** PROBLEM TO WORK ON **
Return each of the entries below precisely, with no pictures in the result.

** RECORDS FOR THE EXERCISE **
════

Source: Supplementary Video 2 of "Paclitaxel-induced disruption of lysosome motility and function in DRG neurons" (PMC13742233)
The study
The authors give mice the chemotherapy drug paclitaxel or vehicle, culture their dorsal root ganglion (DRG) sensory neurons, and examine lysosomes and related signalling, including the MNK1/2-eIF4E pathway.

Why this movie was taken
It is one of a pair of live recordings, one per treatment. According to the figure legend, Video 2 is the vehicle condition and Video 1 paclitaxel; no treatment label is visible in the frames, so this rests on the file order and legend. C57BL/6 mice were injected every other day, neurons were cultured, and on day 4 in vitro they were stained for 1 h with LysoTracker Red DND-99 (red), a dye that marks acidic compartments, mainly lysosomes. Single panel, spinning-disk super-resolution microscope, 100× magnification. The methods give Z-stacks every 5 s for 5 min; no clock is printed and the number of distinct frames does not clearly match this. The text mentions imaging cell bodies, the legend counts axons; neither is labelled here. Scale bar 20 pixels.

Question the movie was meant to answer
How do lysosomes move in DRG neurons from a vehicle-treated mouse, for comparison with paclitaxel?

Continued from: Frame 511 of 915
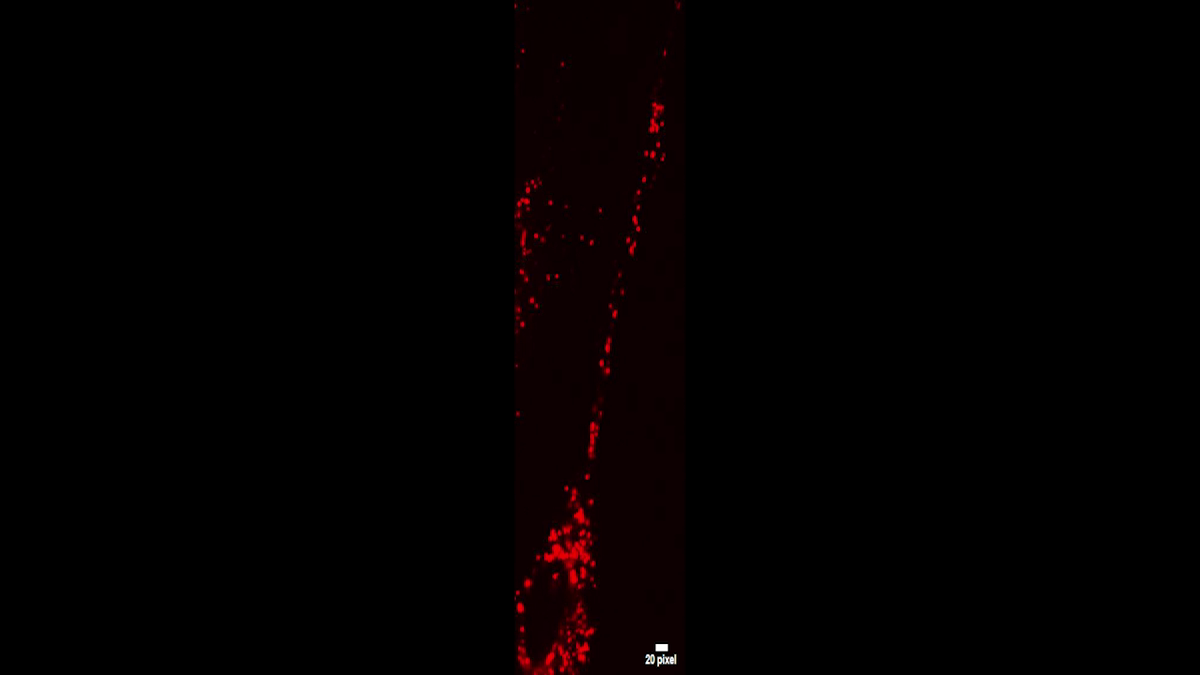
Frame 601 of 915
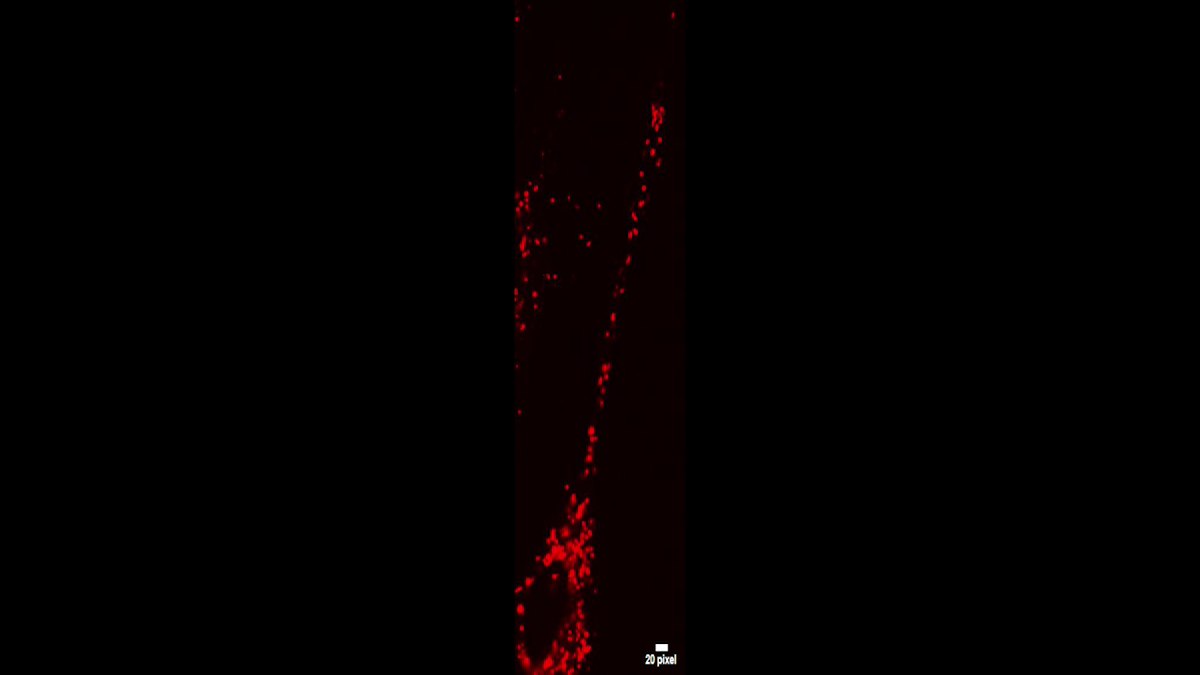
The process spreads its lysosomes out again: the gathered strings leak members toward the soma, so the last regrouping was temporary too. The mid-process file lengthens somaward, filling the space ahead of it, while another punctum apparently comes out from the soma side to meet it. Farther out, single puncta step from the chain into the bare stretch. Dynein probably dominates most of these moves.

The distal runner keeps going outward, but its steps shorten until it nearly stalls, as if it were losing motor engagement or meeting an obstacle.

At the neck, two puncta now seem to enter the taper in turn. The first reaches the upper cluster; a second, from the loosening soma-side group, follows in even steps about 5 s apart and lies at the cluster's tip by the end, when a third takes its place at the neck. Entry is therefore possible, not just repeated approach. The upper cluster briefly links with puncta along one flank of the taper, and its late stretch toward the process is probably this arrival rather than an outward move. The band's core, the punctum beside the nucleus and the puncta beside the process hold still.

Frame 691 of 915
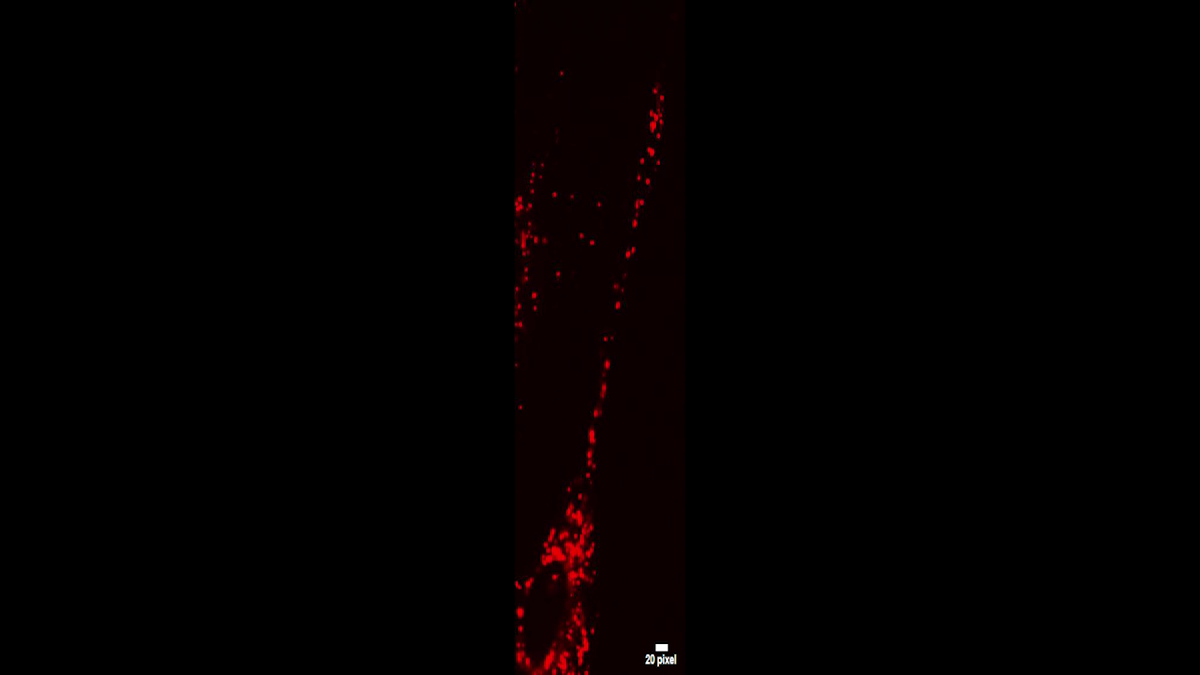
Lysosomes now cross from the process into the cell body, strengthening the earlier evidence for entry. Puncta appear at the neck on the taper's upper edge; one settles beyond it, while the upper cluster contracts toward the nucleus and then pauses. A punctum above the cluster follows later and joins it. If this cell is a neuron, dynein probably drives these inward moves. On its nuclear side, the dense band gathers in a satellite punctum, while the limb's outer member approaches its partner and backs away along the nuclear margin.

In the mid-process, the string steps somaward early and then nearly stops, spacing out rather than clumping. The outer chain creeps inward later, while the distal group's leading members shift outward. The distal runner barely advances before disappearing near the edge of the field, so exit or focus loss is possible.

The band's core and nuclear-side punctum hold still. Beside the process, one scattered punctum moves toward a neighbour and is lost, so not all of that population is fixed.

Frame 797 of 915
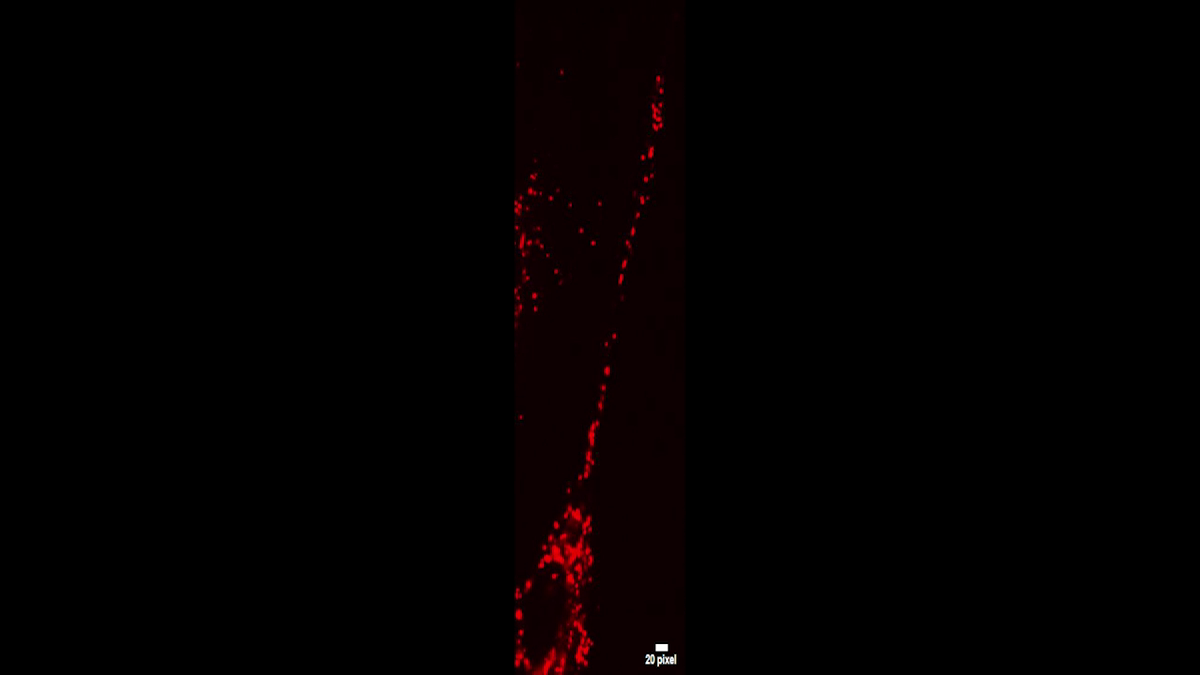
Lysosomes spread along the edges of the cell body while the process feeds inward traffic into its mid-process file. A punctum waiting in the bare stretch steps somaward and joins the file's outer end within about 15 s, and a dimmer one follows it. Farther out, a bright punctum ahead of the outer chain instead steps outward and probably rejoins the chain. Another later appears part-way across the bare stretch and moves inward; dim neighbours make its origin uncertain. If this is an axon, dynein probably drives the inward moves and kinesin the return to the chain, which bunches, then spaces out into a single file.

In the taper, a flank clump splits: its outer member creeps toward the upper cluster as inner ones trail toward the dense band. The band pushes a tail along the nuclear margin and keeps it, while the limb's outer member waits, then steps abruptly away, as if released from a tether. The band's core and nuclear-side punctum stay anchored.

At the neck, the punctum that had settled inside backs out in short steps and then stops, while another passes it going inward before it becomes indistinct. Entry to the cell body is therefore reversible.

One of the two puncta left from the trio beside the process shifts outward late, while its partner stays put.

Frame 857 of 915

════

** RESPONSE TO THIS EXERCISE **
Source: Supplementary Video 2 of "Paclitaxel-induced disruption of lysosome motility and function in DRG neurons" (PMC13742233)
The study
The authors give mice the chemotherapy drug paclitaxel or vehicle, culture their dorsal root ganglion (DRG) sensory neurons, and examine lysosomes and related signalling, including the MNK1/2-eIF4E pathway.

Why this movie was taken
It is one of a pair of live recordings, one per treatment. According to the figure legend, Video 2 is the vehicle condition and Video 1 paclitaxel; no treatment label is visible in the frames, so this rests on the file order and legend. C57BL/6 mice were injected every other day, neurons were cultured, and on day 4 in vitro they were stained for 1 h with LysoTracker Red DND-99 (red), a dye that marks acidic compartments, mainly lysosomes. Single panel, spinning-disk super-resolution microscope, 100× magnification. The methods give Z-stacks every 5 s for 5 min; no clock is printed and the number of distinct frames does not clearly match this. The text mentions imaging cell bodies, the legend counts axons; neither is labelled here. Scale bar 20 pixels.

Question the movie was meant to answer
How do lysosomes move in DRG neurons from a vehicle-treated mouse, for comparison with paclitaxel?

Continued from: Frame 511 of 915
Frame 601 of 915
The process spreads its lysosomes out again: the gathered strings leak members toward the soma, so the last regrouping was temporary too. The mid-process file lengthens somaward, filling the space ahead of it, while another punctum apparently comes out from the soma side to meet it. Farther out, single puncta step from the chain into the bare stretch. Dynein probably dominates most of these moves.

The distal runner keeps going outward, but its steps shorten until it nearly stalls, as if it were losing motor engagement or meeting an obstacle.

At the neck, two puncta now seem to enter the taper in turn. The first reaches the upper cluster; a second, from the loosening soma-side group, follows in even steps about 5 s apart and lies at the cluster's tip by the end, when a third takes its place at the neck. Entry is therefore possible, not just repeated approach. The upper cluster briefly links with puncta along one flank of the taper, and its late stretch toward the process is probably this arrival rather than an outward move. The band's core, the punctum beside the nucleus and the puncta beside the process hold still.

Frame 691 of 915
Lysosomes now cross from the process into the cell body, strengthening the earlier evidence for entry. Puncta appear at the neck on the taper's upper edge; one settles beyond it, while the upper cluster contracts toward the nucleus and then pauses. A punctum above the cluster follows later and joins it. If this cell is a neuron, dynein probably drives these inward moves. On its nuclear side, the dense band gathers in a satellite punctum, while the limb's outer member approaches its partner and backs away along the nuclear margin.

In the mid-process, the string steps somaward early and then nearly stops, spacing out rather than clumping. The outer chain creeps inward later, while the distal group's leading members shift outward. The distal runner barely advances before disappearing near the edge of the field, so exit or focus loss is possible.

The band's core and nuclear-side punctum hold still. Beside the process, one scattered punctum moves toward a neighbour and is lost, so not all of that population is fixed.

Frame 797 of 915
Lysosomes spread along the edges of the cell body while the process feeds inward traffic into its mid-process file. A punctum waiting in the bare stretch steps somaward and joins the file's outer end within about 15 s, and a dimmer one follows it. Farther out, a bright punctum ahead of the outer chain instead steps outward and probably rejoins the chain. Another later appears part-way across the bare stretch and moves inward; dim neighbours make its origin uncertain. If this is an axon, dynein probably drives the inward moves and kinesin the return to the chain, which bunches, then spaces out into a single file.

In the taper, a flank clump splits: its outer member creeps toward the upper cluster as inner ones trail toward the dense band. The band pushes a tail along the nuclear margin and keeps it, while the limb's outer member waits, then steps abruptly away, as if released from a tether. The band's core and nuclear-side punctum stay anchored.

At the neck, the punctum that had settled inside backs out in short steps and then stops, while another passes it going inward before it becomes indistinct. Entry to the cell body is therefore reversible.

One of the two puncta left from the trio beside the process shifts outward late, while its partner stays put.

Frame 857 of 915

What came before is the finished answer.